This is an indirect indexing problem.
It can be solved with a list comprehension.
The question is whether, or, how to solve it within numpy,
When
data.shape is (T,N)
and
c.shape is (T,K)
and each element of c is an int between 0 and N-1 inclusive, that is,
each element of c is intended to refer to a column number from data.
The goal is to obtain out where
out.shape = (T,K)
And for each i in 0..(T-1)
the row out[i] = [ data[i, c[i,0]] , ... , data[i, c[i,K-1]] ]
Concrete example:
data = np.array([\
[ 0, 1, 2],\
[ 3, 4, 5],\
[ 6, 7, 8],\
[ 9, 10, 11],\
[12, 13, 14]])
c = np.array([
[0, 2],\
[1, 2],\
[0, 0],\
[1, 1],\
[2, 2]])
out should be out = [[0, 2], [4, 5], [6, 6], [10, 10], [14, 14]]
The first row of out is [0,2] because the columns chosen are given by c's row 0, they are 0 and 2, and data[0] at columns 0 and 2 are 0 and 2.
The second row of out is [4,5] because the columns chosen are given by c's row 1, they are 1 and 2, and data[1] at columns 1 and 2 is 4 and 5.
Numpy fancy indexing doesn't seem to solve this in an obvious way because indexing data with c (e.g. data[c], np.take(data,c,axis=1) ) always produces a 3 dimensional array.
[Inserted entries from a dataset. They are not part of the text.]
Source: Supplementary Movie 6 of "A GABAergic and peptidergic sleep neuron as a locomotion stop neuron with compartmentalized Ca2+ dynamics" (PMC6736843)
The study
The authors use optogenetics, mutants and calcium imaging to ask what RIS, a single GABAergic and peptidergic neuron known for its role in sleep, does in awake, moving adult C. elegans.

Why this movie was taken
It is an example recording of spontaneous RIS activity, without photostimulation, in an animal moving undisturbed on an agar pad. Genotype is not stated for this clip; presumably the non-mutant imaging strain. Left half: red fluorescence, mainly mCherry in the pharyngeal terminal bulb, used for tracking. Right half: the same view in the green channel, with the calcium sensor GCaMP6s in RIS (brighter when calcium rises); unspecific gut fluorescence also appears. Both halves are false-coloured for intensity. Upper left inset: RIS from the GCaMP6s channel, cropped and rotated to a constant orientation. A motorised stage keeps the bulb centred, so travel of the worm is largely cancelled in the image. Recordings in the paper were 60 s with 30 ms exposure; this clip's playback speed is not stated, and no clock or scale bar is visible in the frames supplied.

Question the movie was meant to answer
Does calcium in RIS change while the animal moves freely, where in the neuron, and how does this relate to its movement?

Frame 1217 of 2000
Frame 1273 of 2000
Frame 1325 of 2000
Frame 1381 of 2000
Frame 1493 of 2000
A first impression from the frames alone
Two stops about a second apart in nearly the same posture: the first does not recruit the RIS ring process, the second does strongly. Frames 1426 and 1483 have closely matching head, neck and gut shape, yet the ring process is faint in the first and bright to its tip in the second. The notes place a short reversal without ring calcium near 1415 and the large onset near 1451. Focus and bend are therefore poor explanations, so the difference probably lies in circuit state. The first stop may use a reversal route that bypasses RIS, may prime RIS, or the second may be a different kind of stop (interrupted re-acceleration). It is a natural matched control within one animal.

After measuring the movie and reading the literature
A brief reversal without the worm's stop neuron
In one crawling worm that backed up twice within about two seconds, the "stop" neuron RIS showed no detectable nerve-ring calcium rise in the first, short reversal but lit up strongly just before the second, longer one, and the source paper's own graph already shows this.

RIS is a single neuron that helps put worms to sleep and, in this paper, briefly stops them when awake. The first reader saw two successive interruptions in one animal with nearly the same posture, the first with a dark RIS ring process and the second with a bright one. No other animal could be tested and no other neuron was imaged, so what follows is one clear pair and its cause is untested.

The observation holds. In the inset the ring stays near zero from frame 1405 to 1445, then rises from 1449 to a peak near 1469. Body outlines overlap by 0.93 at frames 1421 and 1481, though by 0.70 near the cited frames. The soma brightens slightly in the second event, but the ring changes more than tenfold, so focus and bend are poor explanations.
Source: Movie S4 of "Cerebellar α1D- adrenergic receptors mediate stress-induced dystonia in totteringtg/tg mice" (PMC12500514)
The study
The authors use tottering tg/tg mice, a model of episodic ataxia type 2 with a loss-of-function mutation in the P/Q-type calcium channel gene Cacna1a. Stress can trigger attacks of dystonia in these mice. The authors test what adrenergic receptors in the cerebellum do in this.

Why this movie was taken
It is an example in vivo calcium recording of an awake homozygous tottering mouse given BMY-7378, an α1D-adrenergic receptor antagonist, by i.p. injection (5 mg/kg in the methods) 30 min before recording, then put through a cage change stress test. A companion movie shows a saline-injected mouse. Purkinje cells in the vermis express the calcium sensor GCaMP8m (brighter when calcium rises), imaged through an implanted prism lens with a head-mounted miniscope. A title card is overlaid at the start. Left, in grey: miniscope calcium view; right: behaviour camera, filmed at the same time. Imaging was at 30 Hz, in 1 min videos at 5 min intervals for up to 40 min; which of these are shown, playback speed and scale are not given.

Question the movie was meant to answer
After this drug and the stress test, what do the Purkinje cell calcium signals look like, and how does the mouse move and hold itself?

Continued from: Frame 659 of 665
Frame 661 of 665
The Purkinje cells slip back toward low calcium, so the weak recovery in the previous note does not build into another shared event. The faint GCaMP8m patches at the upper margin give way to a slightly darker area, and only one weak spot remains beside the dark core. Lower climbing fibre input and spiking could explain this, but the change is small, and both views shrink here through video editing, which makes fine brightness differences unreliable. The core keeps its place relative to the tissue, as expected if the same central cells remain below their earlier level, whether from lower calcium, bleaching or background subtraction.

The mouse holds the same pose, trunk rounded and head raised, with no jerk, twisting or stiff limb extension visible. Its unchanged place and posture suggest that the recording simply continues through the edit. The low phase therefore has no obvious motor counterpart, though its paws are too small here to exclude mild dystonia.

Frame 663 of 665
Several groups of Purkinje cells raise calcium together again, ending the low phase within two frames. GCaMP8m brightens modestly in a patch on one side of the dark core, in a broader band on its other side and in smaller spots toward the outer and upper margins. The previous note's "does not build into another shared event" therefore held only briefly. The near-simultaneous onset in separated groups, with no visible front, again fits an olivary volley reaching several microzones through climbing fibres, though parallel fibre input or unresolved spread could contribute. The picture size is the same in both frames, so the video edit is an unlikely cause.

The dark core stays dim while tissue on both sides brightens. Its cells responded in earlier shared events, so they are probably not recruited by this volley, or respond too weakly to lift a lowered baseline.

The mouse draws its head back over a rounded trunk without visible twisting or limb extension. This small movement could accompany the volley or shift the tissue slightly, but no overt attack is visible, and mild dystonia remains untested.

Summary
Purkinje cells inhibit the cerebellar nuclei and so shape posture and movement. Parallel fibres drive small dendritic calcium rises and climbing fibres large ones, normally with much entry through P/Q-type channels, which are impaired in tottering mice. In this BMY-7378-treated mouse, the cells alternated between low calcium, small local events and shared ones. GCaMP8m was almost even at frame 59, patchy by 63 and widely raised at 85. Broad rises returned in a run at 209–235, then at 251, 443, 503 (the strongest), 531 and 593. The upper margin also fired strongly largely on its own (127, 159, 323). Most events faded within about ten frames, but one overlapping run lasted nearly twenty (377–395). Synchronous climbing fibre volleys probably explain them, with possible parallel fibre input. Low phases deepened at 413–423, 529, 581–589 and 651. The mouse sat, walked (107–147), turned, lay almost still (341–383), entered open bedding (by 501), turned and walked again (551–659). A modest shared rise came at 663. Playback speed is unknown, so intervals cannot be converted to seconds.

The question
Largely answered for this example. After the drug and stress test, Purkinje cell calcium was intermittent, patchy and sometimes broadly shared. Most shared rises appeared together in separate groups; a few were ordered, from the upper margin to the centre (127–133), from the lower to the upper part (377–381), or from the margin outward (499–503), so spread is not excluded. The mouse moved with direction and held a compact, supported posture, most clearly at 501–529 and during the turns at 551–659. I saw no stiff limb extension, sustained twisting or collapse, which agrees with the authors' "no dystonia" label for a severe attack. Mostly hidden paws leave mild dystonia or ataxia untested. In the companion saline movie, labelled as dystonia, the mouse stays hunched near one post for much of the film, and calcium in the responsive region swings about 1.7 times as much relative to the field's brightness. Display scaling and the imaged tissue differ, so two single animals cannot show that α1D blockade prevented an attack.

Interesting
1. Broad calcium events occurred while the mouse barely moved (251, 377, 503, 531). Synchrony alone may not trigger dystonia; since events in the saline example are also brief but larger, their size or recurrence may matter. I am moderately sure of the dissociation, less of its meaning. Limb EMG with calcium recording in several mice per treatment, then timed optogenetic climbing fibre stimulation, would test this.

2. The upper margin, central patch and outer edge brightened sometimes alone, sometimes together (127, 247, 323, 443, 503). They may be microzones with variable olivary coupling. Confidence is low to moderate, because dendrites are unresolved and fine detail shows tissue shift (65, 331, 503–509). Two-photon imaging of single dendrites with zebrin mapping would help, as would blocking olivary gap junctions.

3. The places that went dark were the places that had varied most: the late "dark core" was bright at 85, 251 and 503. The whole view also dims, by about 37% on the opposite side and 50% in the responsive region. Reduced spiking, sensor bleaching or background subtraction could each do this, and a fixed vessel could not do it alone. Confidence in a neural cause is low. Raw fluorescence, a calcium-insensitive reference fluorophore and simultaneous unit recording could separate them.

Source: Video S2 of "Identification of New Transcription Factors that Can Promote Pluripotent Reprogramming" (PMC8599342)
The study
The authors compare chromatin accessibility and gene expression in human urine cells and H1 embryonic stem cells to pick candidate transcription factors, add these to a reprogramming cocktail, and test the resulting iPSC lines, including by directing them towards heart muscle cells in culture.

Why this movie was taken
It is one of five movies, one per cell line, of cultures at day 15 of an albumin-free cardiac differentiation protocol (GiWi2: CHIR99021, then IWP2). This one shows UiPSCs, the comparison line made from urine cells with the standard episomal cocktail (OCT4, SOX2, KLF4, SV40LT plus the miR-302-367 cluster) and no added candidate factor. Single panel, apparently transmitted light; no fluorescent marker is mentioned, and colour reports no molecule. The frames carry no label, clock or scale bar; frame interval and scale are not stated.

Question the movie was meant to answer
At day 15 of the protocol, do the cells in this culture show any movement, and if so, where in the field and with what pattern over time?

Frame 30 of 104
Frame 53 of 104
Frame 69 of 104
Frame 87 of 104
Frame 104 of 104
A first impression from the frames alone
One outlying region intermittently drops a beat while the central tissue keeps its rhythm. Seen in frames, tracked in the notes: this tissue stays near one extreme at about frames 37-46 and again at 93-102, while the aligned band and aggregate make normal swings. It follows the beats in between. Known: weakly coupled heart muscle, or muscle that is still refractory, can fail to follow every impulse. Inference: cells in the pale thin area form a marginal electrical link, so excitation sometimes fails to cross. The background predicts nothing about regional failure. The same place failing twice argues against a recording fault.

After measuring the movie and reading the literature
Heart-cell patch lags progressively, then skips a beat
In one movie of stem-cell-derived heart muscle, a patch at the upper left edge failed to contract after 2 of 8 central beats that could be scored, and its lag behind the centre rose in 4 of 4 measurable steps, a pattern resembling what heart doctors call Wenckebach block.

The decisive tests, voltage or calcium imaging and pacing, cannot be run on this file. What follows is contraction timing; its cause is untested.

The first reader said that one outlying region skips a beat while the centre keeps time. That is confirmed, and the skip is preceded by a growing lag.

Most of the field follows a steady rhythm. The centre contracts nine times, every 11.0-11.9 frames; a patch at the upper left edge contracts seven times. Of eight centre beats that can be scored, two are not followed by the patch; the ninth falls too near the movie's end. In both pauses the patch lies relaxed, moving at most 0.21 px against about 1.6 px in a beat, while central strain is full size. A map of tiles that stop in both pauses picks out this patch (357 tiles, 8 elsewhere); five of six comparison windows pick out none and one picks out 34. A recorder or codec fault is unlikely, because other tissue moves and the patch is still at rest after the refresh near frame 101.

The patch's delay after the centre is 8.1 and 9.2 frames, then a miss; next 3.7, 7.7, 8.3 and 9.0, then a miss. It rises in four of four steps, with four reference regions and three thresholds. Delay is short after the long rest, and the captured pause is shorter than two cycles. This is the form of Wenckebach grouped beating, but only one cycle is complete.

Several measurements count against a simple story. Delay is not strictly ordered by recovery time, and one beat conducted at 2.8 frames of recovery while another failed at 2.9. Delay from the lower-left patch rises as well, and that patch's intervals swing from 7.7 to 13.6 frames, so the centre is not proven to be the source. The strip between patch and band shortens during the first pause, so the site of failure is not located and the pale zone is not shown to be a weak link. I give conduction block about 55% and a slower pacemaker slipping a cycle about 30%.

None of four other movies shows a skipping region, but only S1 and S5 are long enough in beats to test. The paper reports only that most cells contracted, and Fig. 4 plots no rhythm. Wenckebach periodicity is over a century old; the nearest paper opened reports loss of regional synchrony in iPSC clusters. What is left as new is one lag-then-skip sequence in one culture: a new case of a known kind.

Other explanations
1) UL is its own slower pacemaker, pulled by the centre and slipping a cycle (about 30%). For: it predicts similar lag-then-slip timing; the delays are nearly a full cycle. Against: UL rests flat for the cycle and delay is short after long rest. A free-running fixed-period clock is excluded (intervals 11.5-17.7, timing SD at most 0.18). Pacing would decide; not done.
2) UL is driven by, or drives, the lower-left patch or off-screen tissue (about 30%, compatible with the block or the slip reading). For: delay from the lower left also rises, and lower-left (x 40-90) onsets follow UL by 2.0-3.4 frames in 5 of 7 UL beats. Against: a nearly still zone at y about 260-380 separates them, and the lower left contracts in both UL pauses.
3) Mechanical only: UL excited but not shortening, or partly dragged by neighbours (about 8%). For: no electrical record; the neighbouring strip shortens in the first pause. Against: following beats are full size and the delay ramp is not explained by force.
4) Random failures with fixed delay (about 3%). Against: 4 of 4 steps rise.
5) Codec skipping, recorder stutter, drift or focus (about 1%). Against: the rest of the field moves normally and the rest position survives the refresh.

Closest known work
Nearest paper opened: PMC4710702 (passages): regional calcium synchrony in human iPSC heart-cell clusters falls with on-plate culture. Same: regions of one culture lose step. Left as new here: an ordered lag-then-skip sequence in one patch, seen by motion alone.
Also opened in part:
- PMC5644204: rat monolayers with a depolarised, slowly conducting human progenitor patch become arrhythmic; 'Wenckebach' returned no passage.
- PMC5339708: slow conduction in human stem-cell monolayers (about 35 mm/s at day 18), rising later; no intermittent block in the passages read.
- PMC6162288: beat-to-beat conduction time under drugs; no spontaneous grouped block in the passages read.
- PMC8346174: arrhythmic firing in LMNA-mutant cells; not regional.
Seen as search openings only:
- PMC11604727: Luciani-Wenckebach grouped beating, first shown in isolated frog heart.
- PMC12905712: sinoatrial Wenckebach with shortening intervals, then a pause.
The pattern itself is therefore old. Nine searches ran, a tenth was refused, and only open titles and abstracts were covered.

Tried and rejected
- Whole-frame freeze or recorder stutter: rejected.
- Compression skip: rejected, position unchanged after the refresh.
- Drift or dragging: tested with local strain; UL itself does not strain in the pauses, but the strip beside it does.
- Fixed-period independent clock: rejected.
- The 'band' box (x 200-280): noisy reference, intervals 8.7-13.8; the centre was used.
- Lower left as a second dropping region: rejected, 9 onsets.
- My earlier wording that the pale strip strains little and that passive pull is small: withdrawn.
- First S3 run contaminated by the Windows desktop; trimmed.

A list comprehension can solve it:
out = [ [data[rowidx,i1],data[rowidx,i2]] for (rowidx, (i1,i2)) in enumerate(c) ]
if K is 2 I suppose this is marginally OK. If K is variable, this is not so good.
The list comprehension has to be rewritten for each value K, because it unrolls the columns picked out of data by each row of c. It also violates DRY.
Is there a solution based entirely in numpy?